Tulip Radio

England;
- Broadcast area: South Lincolnshire
- Frequency: 107.5 MHz

Programming
- Format: Community

Ownership
- Owner: Tulip Radio Ltd

History
- First air date: 12 June 2009
- Last air date: 30 January 2017

Links
- Website: www.tulip-radio.co.uk

= Tulip Radio =

Local community radio station covering the area of Spalding, Lincolnshire, England

Tulip Radio was the local community radio station covering the area of Spalding, Lincolnshire, England. The name was linked to Spalding's heavy involvement with the horticulture industry. The town was famous for its tulips, and used to host an annual Flower Parade (originally the Tulip Parade) every May. The station had a float in the Spalding Flower Parade. Founded in 2001 as 'Tulip FM', and renaming in 2006 to Tulip Radio, in April 2008 the station was awarded an initial 5-year full-time community radio licence by Ofcom, the UK Media regulator. The station commenced full-time broadcasting on 12 June 2009.
Amongst its most successful slots were the morning programme, hosted by Chris Carter,(once of Capital Radio, also Tulip Radio Managing Director)the gardening show at weekends and a Seventies Show with local broadcaster Adrian Lazell.

Tulip Radio was one of few radio stations nationally to offer media training to secondary students in local schools from its studios in The Crescent, originally funded by the leader+ scheme. Some of the students went on to present shows on the station. The station was regularly involved in community events such as the Annual Spalding Pumpkin Festival, the Flower Parade, Food Festival as well as Macmillan Cancer Support events & Springfields fireworks.

In 2007, the station also took on the job of finding the South Holland Flower Queen to be the leading lady of the Spalding Flower Parade. On 3 December 2011 Tulip Radio organised, on behalf of Spalding & Area Chamber of Commerce, the Christmas Lights Switch On.

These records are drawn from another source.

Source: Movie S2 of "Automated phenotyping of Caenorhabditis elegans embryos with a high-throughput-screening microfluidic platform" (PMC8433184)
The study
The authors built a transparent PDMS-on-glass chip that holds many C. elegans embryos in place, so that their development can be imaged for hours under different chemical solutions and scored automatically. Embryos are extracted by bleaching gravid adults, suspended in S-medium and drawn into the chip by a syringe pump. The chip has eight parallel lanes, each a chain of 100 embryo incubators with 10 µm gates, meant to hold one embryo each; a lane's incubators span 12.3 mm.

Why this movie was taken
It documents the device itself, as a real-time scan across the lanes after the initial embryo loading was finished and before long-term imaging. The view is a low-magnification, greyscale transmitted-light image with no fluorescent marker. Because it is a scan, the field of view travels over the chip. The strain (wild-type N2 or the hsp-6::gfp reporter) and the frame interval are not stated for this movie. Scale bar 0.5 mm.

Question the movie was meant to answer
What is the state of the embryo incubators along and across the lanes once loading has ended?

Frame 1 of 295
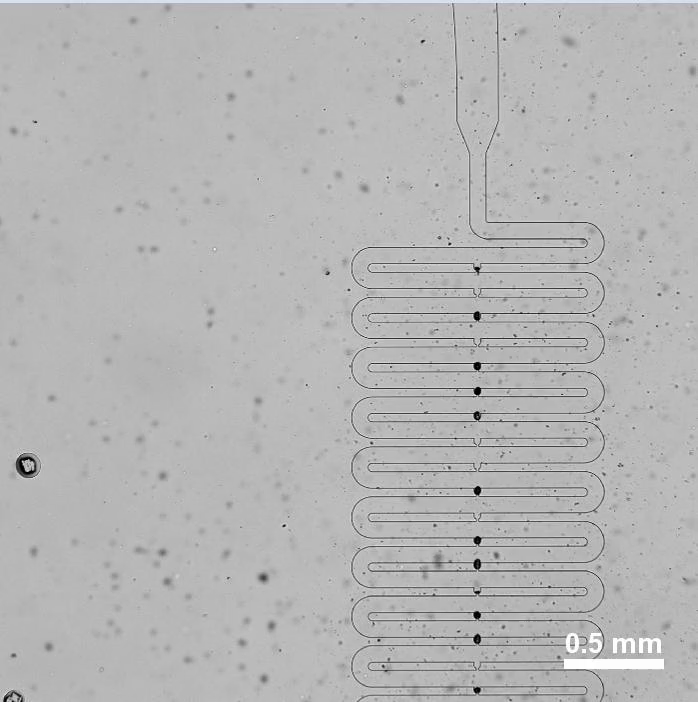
The system is a lane of *C. elegans* embryos, each a self-contained animal in an eggshell that survives bleaching of its mother and lets development continue outside her on its own yolk. The experiment will follow that development for hours under different solutions; this scan first asks which incubators hold an embryo.

The lane is a flow trap. Each incubator is a pocket narrowing to a 10 µm gate, a shortcut across one loop of the serpentine. An embryo, typically about 50 by 30 µm, cannot pass the gate, so it should plug the shortcut and divert later embryos around the loop to free pockets. The pockets open toward the wide channel, so this is probably the upstream end.

Loading here is incomplete. Of 18 visible incubators, ten hold a compact dark body of embryo size, six are empty, and two, including the first, hold only a smaller dark mass at the gate, perhaps debris or a damaged embryo. Empty pockets lie between filled ones, so either embryos passed some open traps or trapped ones later came loose. No embryo is seen stranded in the loops. The embryos look dark probably because their yolk- and lipid-rich cells scatter light; stage and viability cannot be read at this magnification.

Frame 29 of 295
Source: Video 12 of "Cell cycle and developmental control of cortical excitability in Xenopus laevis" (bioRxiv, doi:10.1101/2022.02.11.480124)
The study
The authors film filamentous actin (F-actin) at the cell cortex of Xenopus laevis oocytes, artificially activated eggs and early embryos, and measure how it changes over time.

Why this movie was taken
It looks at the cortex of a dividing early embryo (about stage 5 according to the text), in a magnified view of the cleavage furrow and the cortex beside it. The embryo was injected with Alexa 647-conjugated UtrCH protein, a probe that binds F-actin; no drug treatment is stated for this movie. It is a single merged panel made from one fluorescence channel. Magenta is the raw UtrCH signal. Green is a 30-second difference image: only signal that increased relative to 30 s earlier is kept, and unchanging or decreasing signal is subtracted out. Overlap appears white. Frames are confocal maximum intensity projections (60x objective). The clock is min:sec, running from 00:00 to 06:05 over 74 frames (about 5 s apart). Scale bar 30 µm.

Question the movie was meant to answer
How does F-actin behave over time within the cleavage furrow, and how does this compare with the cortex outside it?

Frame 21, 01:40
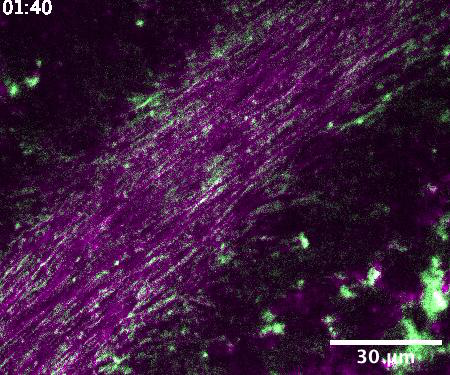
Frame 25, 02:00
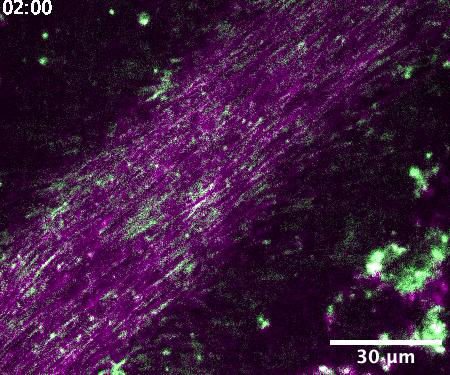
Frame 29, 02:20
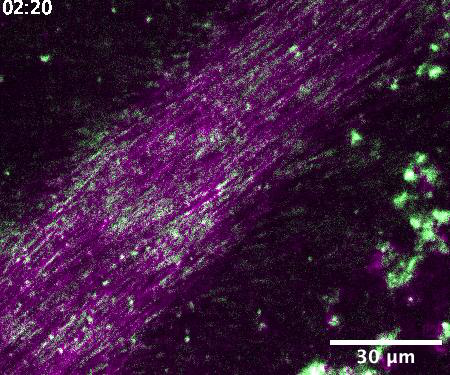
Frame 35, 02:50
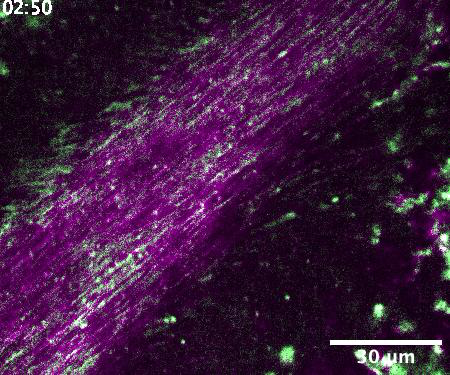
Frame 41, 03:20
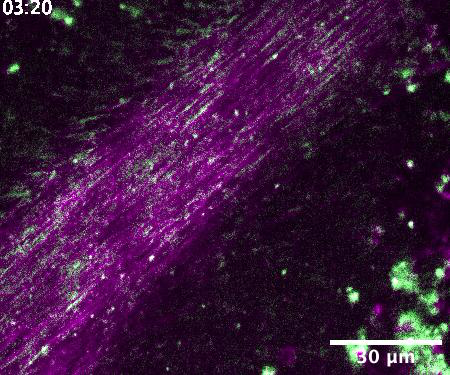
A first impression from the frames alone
Lengthwise wave within the furrow starts beside a bright cable and outruns the cable array. Gains that had clustered around a bright central cable broaden by 02:15. Their strongest part then moves about 20 µm lengthwise between 02:20 and 02:40, while the cable slides only about 6 µm by 02:50. The furrow therefore appears to carry repeated waves over a persistent array. Unlike the 04:50 wave, this one has an interior origin, which suggests that dense or tense cables could act as ignition sites or guides. That role is inferred.

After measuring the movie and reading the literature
Actin waves run lengthwise along a frog furrow
In one dividing frog embryo, a pulse of new actin shifted along the cleavage furrow two to five times faster than the actin cables slid, but the bright cable it seemed to start from was not bright beforehand, so cables are not shown to trigger it.

This is one wave in one embryo, and its cause could not be tested: there is no Rho or myosin channel, no ablation and no second recording. Movie 11 is the same recording as movie 12.

During frog cleavage the furrow carries aligned actin cables crossed by waves of new actin. The first reader saw a wave leave a bright cable and run along the furrow faster than the cables slid.

The gain is real. In the half facing the active patches, its strongest part shifted 21 um lengthwise between 02:20 and 02:40, while cables there slid 5-8 um in 50 s. Sliding alone predicts 2-17 units of gain where 43-49 are seen, and removing motion leaves 35-47. F-actin therefore accumulates locally.

The shift is mostly a hand-over. Peaks stay almost still, then another site takes over. Longer measures give 0.34-0.74 um/s, roughly two to five times local flow. Pooled over the furrow, the pattern moves 8 um along and none across in 20 s, but diagonally by 30-40 s. Order along the furrow beats shuffled data in 4 of 4 bands. Patch by patch it is weaker: 7 of 12 moved mainly lengthwise, 9 of 12 down-left (p=0.15), 4 of 12 faster than nearly all flow. Whether neighbours trigger each other or fire in sequence is open.

Ignition by cables is not supported. The site stood at the 16-25th percentile of furrow brightness at 00:50-01:05 and the 99th at 01:35; a second site rose from the 7th-11th. Of 12 patches, 6 began above median brightness, no different from chance, though the same test clearly detects brightening after onset. Against this, the cable site had been bright about 60-90 s earlier, a faint line precedes the gain, and 12 patches cannot exclude a weak bias. The bright cable is more simply read as something the wave thickened; that is inference.

The source paper reports travelling furrow waves over relatively stable cables and arrows a front. Its kymographs cross the furrow, and its method measures period, amplitude and width; Fig 3 and Supp Fig 3 do not resolve furrow waves. Related work shows the same wave class; a probable earlier source was not open. What is left is modest: lengthwise, stepwise hand-over ahead of cable flow in some waves of one furrow, and a negative origin test.

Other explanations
1. Sliding cables create the green. For: flow runs the same way in the facing half. Against: sliding alone gives 2-17 of 43-49. About 0.03.
2. Patches pulse independently or in phase sequence, with no neighbour-to-neighbour triggering. For: stationary peaks then jumps, near-synchronous peaks over 24 um, optic flow 0.1 um/s, 9 of 12 down-left not significant. Against: block-shuffle test (4 of 4 bands) and pooled shift with a preferred sense. About 0.25; phase wave and triggered wave cannot be separated.
3. Bright cables ignite waves. For: 3 of 12 patches began on ground above the 80th percentile, and this site was bright about 60-90 s earlier. Against: only 6 of 12 began above the median; flow-followed mean percentile 0.53, p=0.61 vs uniform; other thresholds 0.48 (N=12) and 0.60 (N=8), also not significant. The same test does detect brightness 20 s after onset (mean 0.83, p<0.001), so it can see a bias. N is too small to exclude a weak one. About 0.15.
4. Tilt or focus. For: the facing edge darkens late. Against: patches rise and fall locally in fr 19-36. About 0.05.

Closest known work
Nearest: source preprint 10.1101/2022.02.11.480124 (opened): same recording, travelling furrow waves over stable cables. Left as new: lengthwise stepwise hand-over measured against cable flow, and the origin test at the bright cable.
PMC9206115 (passages opened): F-actin and RGA-3/4 in frog furrow waves, with difference kymographs; no lengthwise speed or cable test in the passages read.
PMC10918254 (passages opened): furrow and nonfurrow wave classes; waves are assembly and disassembly, not myosin transport.
PMC4905281 (passages opened): Rho-actin excitable theory of the furrow; no cable guidance in the passages read.
PMC4849138 (tried as Bement 2015): not in the open collection, so furrow wave direction may already be shown there.
PMC9092214 (listing only): topography-guided actin waves in migrating cells, an analogy.

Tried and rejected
Against or weak: 9 of 12 down-left, p=0.15; 8 of 12 and 6 of 8 at other thresholds, p=0.39 and 0.29; two of 12 patches run up-right; diagonal pooled shift at 30-40 s; gain optic flow 0.1 um/s; mid-band peak regression r=-0.39, not used; zero or near-zero best slope in four of five bands of main fr 21-59; weak period autocorrelation 0.12-0.30; cable site bright 60-90 s before.
Discarded for method: slant stacks on fr 16-45 alone (edge of range, NaN); repeatedly interpolated advection, replaced by single-warp; first movie 11 alignment (redone). Pre-furrow rows in a check are a loose control because pan-cortical waves dominate. Patches are linked by thresholding, so large ones may merge several waves. A purely interior origin was not adopted.

As well as its own broadcasts, it joined the Blackfriars Arts Centre in helping to set up a radio station in Boston, Lincolnshire, formally known as Stump Radio which broadcasts during July on 87.7 FM. Stump eventually went on to become Endeavour FM and is still going.

==Aborted rescue and closure==

It was announced on 12 December 2016 that Tulip Radio would cease broadcasting at 12 noon on 13 December 2016. During the final show, aired live from 9.00am to 12 noon, presenters Chris Carter and Jan Whitbourn were hand-delivered details of a rescue plan. This was mentioned on-air, with the possibility that all might not be over - they noted that the station was on a firm financial footing, it was just short of technical assistance and help with presentation of programmes.

The rescue plan came from Hereward Media (Peterborough) Limited, a local registered charity whose objectives are to advance the education and training of the inhabitants of Peterborough, the Fenlands and their surrounding areas in broadcasting and audio, video and media skills techniques. Spalding and South Holland are part of the charity's catchment area.

The station relaunched on 2 January 2017 at 7.00am, when a special show hosted by new technical and station directors revealed some of the new shows and approaches which would be adopted in the following months. The station began identifying itself as "Tulip - The Station You Can Really Call Your Own".

On 30 January 2017 Hereward Media announced that they were no longer working with Tulip Radio, citing irreconcilable differences and a catalogue of what was described as "unhelpful behaviour". A statement from Tulip Radio stated they were the ones who had made the decision to break the Memorandum of Agreement with Hereward Media, noting that it had been "terminated by the board". They also stated "broadcasting ceased and we shall be informing Ofcom that we intend to hand in our community radio licence".